Now for some sarcasm:  Hopefully Brattleboro will do as good a job with EMS as is done with town roads, downtown safety, affordable housing, the parking garage, and so on.   : )

Comments | 10

  • Swiftian question…(Not Taylor)

    Is the proposed future EMS plan analogous to arming teachers as a solution to gun violence in classrooms?

  • A Modest EMS Proposal

    Lilliputian fires must be put out somehow.

  • The Parking Garage. . .

    is a good example of a “we-know-best” selectboard making false claims touting promised benefits, in order to steamroll over public opinion for a questionable project. The “we-know-best” selectmen publicly claimed that the garage would be self-supporting, even though privately they knew that maintaining the “transportation center” would absorb revenue from the Town’s, on-street parking meters.
    When the garage turned out to be a financial white elephant which failed to provide the promised benefits, these “town fathers,” in the manner of stray dogs leaving their droppings, slipped away, gone, unaccountable.
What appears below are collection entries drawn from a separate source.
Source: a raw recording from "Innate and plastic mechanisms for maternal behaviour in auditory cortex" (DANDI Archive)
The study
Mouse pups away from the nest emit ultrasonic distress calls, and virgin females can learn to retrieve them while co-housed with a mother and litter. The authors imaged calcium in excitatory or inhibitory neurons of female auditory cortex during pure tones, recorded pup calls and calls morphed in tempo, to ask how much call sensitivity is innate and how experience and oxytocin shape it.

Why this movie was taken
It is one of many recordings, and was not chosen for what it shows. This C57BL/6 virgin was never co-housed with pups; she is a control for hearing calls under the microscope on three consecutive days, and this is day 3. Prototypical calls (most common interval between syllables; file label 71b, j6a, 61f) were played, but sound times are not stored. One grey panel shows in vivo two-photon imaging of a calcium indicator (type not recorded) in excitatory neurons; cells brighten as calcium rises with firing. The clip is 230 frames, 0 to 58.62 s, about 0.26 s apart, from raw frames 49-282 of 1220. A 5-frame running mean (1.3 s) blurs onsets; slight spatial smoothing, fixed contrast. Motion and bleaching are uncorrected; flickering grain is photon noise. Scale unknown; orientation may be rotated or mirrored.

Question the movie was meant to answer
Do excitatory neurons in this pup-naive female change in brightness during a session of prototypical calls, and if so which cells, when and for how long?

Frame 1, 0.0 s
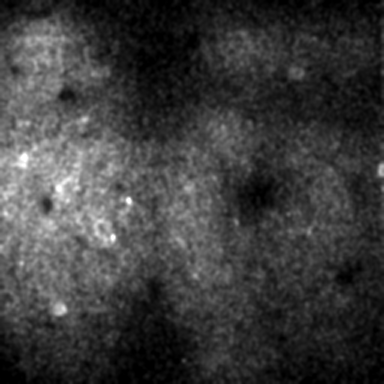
Excitatory neurons of auditory cortex carry a calcium indicator here, so each cell reports its own firing: spikes open voltage-gated calcium channels, calcium enters and the indicator brightens, then dims over roughly a second or so as pumps and buffers clear it. Sound reaches these cells through the auditory thalamus and recurrent cortical connections, while local inhibition, invisible here, usually keeps excitatory firing sparse. The test is whether prototypical pup calls drive any of these cells in a female who has never lived with pups but has heard calls on earlier days.

At the start, most signal comes from neuropil, the felt of dendrites and axons, which glows diffusely and most strongly in one half of the field. Few somata stand out. One neuron forms a clear ring, its cytoplasm labelled around a dark nucleus, as expected of an indicator kept out of the nucleus, with a compact bright spot at its edge. A few rounder, filled bodies could be cells cut off-centre or cells with indicator in the nucleus. Small bright puncta are probably processes in cross-section, though autofluorescent granules are possible. Small dark holes are probably vessels or unlabelled somata; the broad dark regions are probably shadows of overlying vessels. One frame cannot separate firing from high resting expression, so this is a reference to compare against, not a proven resting state.

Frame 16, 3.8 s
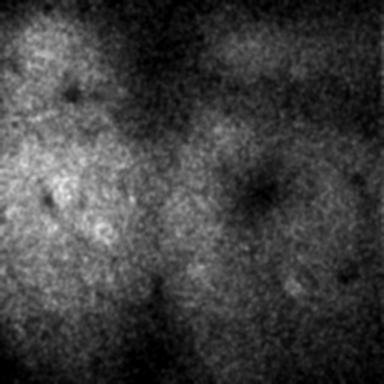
Several excitatory neurons are probably clearing calcium after firing that preceded the clip, because well-separated bodies dim together. The filled cell body below the ring neuron, a body on the dimmer side, another cut by that side's outer margin and a spot below the upper vessel-like hole all stand out at 0 s and lose more than half of their excess brightness by about 2 s. The main vessel-like holes stay dark and hardly move over this time, so a change of plane explains this smooth, shared fade less well. What drove the firing lies before the clip.

The brain also moves a little in depth. The spot on the ring's edge goes within a second, a neighbouring punctum vanishes and partly returns, and a small dark hole near the ring fades by 1.3 s, returns by 2.6 to 3.1 s and blurs again by 3.8 s, which calcium cannot explain. A faint body that appears on the dimmer side by 3.8 s could be firing or newly in plane. The ring neuron stays visible throughout, its centre more filled at 3.8 s, as expected if the plane now cuts nearer its cap.

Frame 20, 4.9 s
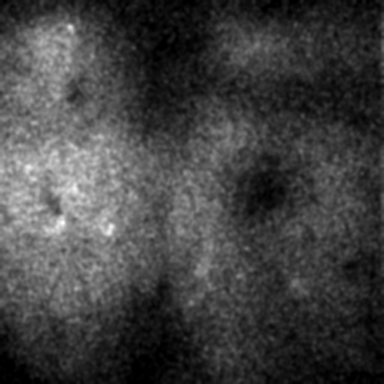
The tissue now slides sideways as well as in depth, and this continues to mask any calcium response. From about 4.1 s the whole field moves together, reaching roughly a quarter of the ring neuron's diameter by 4.9 s, as a postural movement or other body motion could cause. The filled profile beside the small dark hole loses its outline from 4.1 s and merges into neuropil by 4.6 s, and the ring neuron also breaks up. Unlabelled structures change in parallel: that hole stretches into a slanted slit, as an obliquely cut vessel might, and dark holes elsewhere grow fainter. The faint body on the dimmer side also fades, so silencing of individual neurons is not needed to explain these losses.

At 4.9 s compact bright spots appear at the end of the slit, at the ring neuron's displaced site and at a distant site in the brighter half. Near-synchronous firing, perhaps to a call, is possible, but their small size and the changing holes favour processes or cell edges entering the plane. Whether they decay while the holes stay fixed will be a better test.

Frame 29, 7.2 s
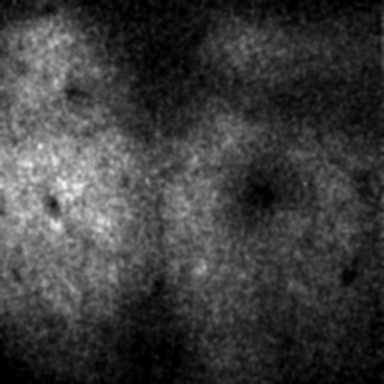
The tissue makes its largest displacement and then begins to return, so the spots that appeared together still do not qualify as a call response. From 5.1 to 5.9 s the whole field lies sideways by about a third of the ring neuron's diameter, and the vessel-like holes lose much of their darkness. Allowing for that shift, one spot lies just beside the main hole and the other on the ring neuron itself. Both are brightest at 5.1 to 5.6 s and fall sharply by 6.1 s; the distant spot fades over the same period. By 7.2 s the main hole is compact and dark again, other vessel-like holes sharpen and about half of the sideways shift is undone.

Most of the field brightens by roughly a tenth during the displacement. Dark holes and vessel shadows brighten with it, while a neuropil patch at the far side does not, which fits another slice of tissue better than shared neuropil activity. Movement and firing can coincide, so some calcium rise remains possible. One small body on the dimmer side stays visible without a distinct transient, giving no evidence of a burst there.

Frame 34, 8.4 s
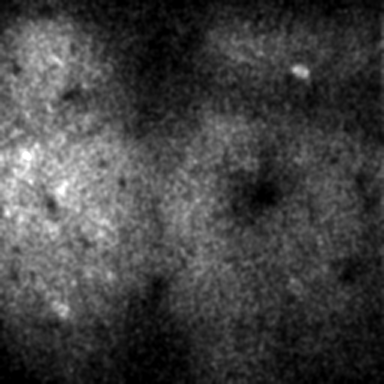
A group of excitatory neurons and the neuropil around them now brighten together, probably in a shared burst of firing. The compact body on the dimmer side is absent at 7.4 s, faint at 7.7 s and brightens steadily to 8.4 s, standing far above its surroundings. Over the same second the filled body at the lower edge of the brighter half, the spot below the upper vessel-like hole and a cluster of bright profiles in that half rise too, mostly at sites that faded together in the first 2 s. Neuropil gains about 8% overall by 8.4 s and about a fifth in the dim region around the compact body, as expected if many axons and dendrites load with calcium at once.

Reappearance of the same bodies favours firing over chance sectioning. Movement still contributes: the field is sliding back from its displacement, new dark holes open and an older vessel-like hole on the dimmer side blurs, while the small body noted earlier there fades out. A call could drive such an event, and a startle to it could also move the animal, but without sound times this is a guess.

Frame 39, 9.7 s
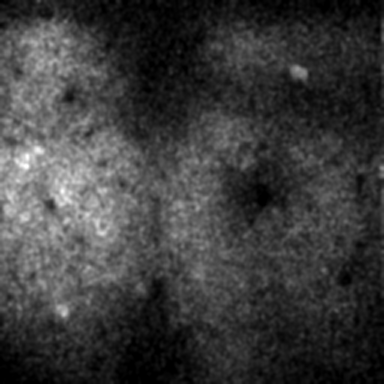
The shared event peaks and passes, with neuropil leading and the neurons outlasting it. Neuropil is brightest at about 8.7 s, has lost half of its rise by 9.2 s and is back near its earlier level by 9.7 s. The compact body on the dimmer side peaks at 8.7 to 9.0 s, then dims gradually but still stands well above its neuropil at 9.7 s; the body at the lower edge of the brighter half peaks later, near 9.2 to 9.5 s, and another at the dimmer side's outer margin is still brightening. Brief, widespread input driving somata whose calcium clears more slowly would give this order, whereas a depth jump should change them together. In visual cortex, neuropil signal likewise pools many axons and dendrites and responds more reliably than single somata [PMC5519560].

The tissue did not hold entirely still. A second small hole opens from about 9.2 s and another fades by 9.7 s, and the brightest cluster resolves into two parts, so small depth changes alter some profiles. Population firing, perhaps to a call, is therefore the better reading, though its trigger is not recorded.

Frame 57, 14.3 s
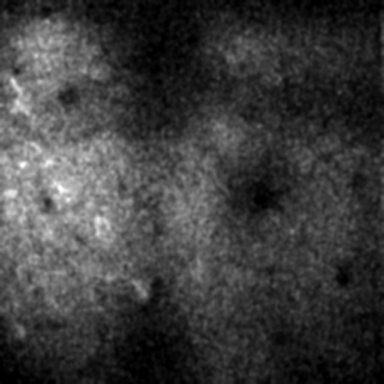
The neurons of the shared event now clear their calcium, each in its own place. The candidate neuron on the dimmer side falls to half by about 10.5 s and fades into its surroundings near 12.8 s; the body near the lower edge of the brighter half and most of the bright cluster fade by about 11.3 s, and the body at the dimmer side's outer margin does so too after peaking near 10 s. The main vessel-like holes hold their places, so parallel decay in separate cells fits clearance after firing better than drift out of the plane. The first neuron's slower fade could mean continued spikes or slower clearance.

The clear ring that emerges in the brighter half by 12.8 to 13.6 s is probably the ring neuron cut through its nucleus. By 14.3 s its outline elongates, the upper vessel-like hole broadens, and a thin branched process, probably a dendrite, appears beyond that hole, absent at 13.6 s. Spikes invading a dendrite could light it up, but the altered profiles around it favour a new depth. Neuropil stays near its earlier level, so no second shared event is evident.

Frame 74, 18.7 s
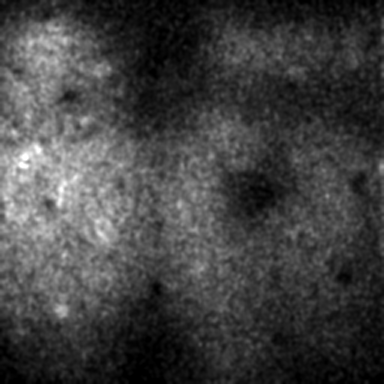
A second shared event begins as this interval ends, about 10 s after the first. Neuropil starts to brighten near 18.0 s and is up by about 8% at 18.7 s. The body near the lower edge of the brighter half, the spot below the upper vessel-like hole, the paired spots of the bright cluster and the body at the dimmer side's outer margin, all members of the first event, rise with it, and the dimmer-side body brightens more weakly. The same neurons firing again with their neuropil explains this better than a chance depth change, though the lower vessel-like hole fades and the ring neuron's outline slants by 18.7 s, so some movement probably accompanies it.

Before that, changes are local. The branched process fades at 15.1 s and is gone by 15.9 s, along with a short process near the lower edge, which fits a change of plane. A small body near the brighter half's upper margin brightens from about 16 s to 17.5 s and eases, and a punctum at that half's margin appears by 15.9 s, peaks around 16.4 to 17.2 s and is lost by 17.9 s. Either could be independent firing, since neither coincides with the shared rise. The ring neuron gives no distinct transient.

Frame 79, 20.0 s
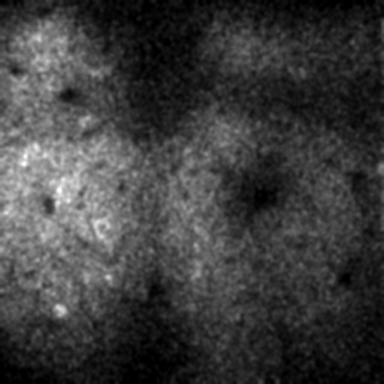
The second shared event crests and begins to clear in the same order as the first: neuropil, then neurons. Neuropil peaks near 18.9 s, 10.2 s after its earlier peak, and has lost half of its rise by 19.7 s. The dimmer-side and outer-margin bodies peak near 19.2 s, the spot below the upper vessel-like hole near 19.5 s, and the body at the lower edge of the brighter half brightens to 19.7 s before easing by 20.0 s. Delays of several tenths of a second between neuropil and somata argue for calcium, since a depth shift would move them together. The dimmer-side body rises only about a third as much as before, either firing less or sitting less fully in the plane.

The ring neuron keeps nearly constant brightness and regains a round outline with a dark centre from 19.5 s, so it takes no visible part. The lower vessel-like hole deepens and small dark holes open nearby, which shows that slight depth change continues alongside. Two matching events at this spacing suggest a repeated stimulus such as calls, but two cycles cannot exclude a spontaneous rhythm.

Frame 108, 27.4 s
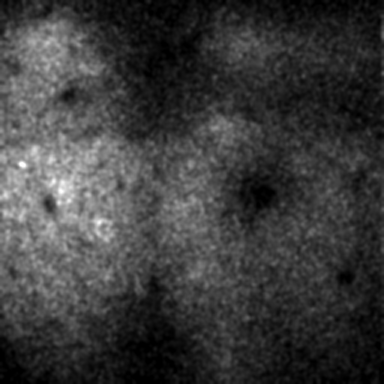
The neurons of the second shared event clear their calcium and then stay quiet. The body near the lower edge of the brighter half is hard to see by 21.2 s, while the spot below the upper vessel-like hole and the bodies on the dimmer side and at its outer margin fall to half between about 20.5 and 21.2 s. The main vessel-like holes stay dark, so this repeats the parallel decay seen after the first event and favours clearance over loss from the plane. Small holes near the ring neuron do vanish and others sharpen, so depth still changes slightly.

The ring neuron becomes a slanted streak at 22.5 s, a filled profile at 23.6 s, and a ring with a dark centre again by 26.1 s. This is probably one cell cut at successive depths, not bursts of firing.

A punctum in the brighter half strengthens from 23.6 s and stays intense to 27.4 s. Sustained activity in a bouton or dendrite could do this, but so could a resting bright process or autofluorescent granule. Neuropil shows no further shared rise here, which leaves a quiet gap between events.

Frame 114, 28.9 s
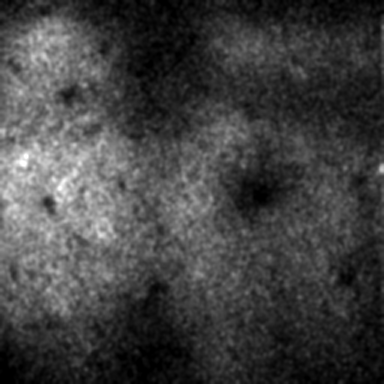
A third shared event begins on the same beat as the first two. From 27.4 to 28.2 s the field is quiet, with the ring neuron's dark centre and the lower vessel-like hole holding their shape. Neuropil then brightens steeply, halfway up by about 28.4 s and still rising at 28.9 s, again roughly 10 s after the last onset. The persistent punctum becomes a broader double spot by 28.9 s because its neighbour, a member of the earlier events, brightens beside it. The body at the dimmer side's outer margin emerges by 28.7 s and strengthens, and the dimmer-side body and the spot below the upper vessel-like hole begin to return.

The main holes barely move and the lower one stays dark, so calcium entering many axons, dendrites and a few somata explains the rise better than movement. Some structures do change plane: the bright cluster beside the lower hole is redrawn as a slanted streak, probably a process, a small hole nearby deepens and the vessel-like hole on the dimmer side blurs. A regularly repeated sound such as a call is now the likeliest trigger, though no sound time confirms it.

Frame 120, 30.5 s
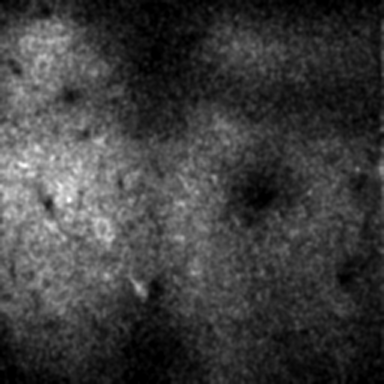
The third shared event peaks and clears, while one new candidate follows its own course. Neuropil is brightest near 29.2 s, 10.2 s after the second peak, and half down by 30.2 s. The dimmer-side and outer-margin bodies peak near 29.2 to 29.4 s, and the lower-edge body and the spot below the upper vessel-like hole near 29.4 to 29.7 s, before starting to dim. The persistent punctum shrinks to a weaker streak as its bright neighbour fades. The lower vessel-like hole stays dark throughout, so repeated firing of the same set is the better reading. The dimmer-side body's rise is smaller again.

A tapered profile beside the dark hole at the lower edge of the brighter half is faint at 29.4 s and strengthens steadily to 30.5 s, after neuropil has begun to fall. It could be a soma leading into a dendrite, or a dendrite alone. A burst could fill it with calcium, but the lower vessel-like hole gains a thin dark tail with a bright process alongside, as if an obliquely cut vessel were entering the plane. The ring neuron, indistinct at 29.2 to 29.4 s, regains its dark centre by 30.2 s and shows no burst.

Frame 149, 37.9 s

Apparently, Brattleboro’s current leadership in not informed by institutional memory.

  • Oh. . . and about affordable housing:

    Rereading Grotke’s sarcastic “praise” for all the great things that Brattleboro’s “we-know-best” leaders have done I noticing that he mentioned homelessness, reminded me that a single-room-occupancy building which had housed a good number of very low income people. The Hiner Building had been one of the few places where it was possible for a person with few means to get a roof over their head.

    When those people lost their home, where did the “we-know-what-is-best” town fathers think they would go?

  • Correction

    Grotke did not specifically mention homelessness, he mentioned affordable housing, the destruction of which increased homelessness in Brattleboro.

  • Hiner Building

    Was this torn down to make the parking garage?

    • Let's hope so

      because It will be very embarrassing if it turns out that I was mistaken about the Hiner Building being torn down to make way for the Transportation Center.

      I have been unable so far to find verification through ordinary online searches, so I sent an email to the Brattleboro Historical Society, hoping for a definitive answer. Stand by. . . I expect to have more information soon.

      • It was the Bushnell Building.

        I inquired of Patrick Moreland, Assistant Town Manager, as I expected he might remember. He wrote back to me the following:

        “I do remember the place with the little store (painted light blue) and the SROs above and below, but I think it may have been called the Bushnell Block.”

        That rang true. I mistakenly called it “The Hiner Building” because the store was called, “Hiner’s Market.

        • Replacing units

          Just the other day someone was saying they recalled town promises of building low cost housing to replace lost units if people would vote for the parking garage.

          Is that your memory, too?

          • Sounds right, but I am not certain

            That does sound familiar. I am not sure if it is worth the trouble of scouring Reformers from a couple of decades ago, because I think the if anyone were to bring this up to Town officials now, they would probably prevaricate that converting the Lamplighter Motel fulfills that promise (very belatedly).

            The reason I think the false promises and behind-the-scenes process for taking on a large bond indebting the taxpayer for building the “Transportation Center;” is because that mostly-forgotten institutional memory matters now that a similar “we-know-what-is best” initiative is being pushed down our gullets, along much the same pattern of dysfunctional decision-making.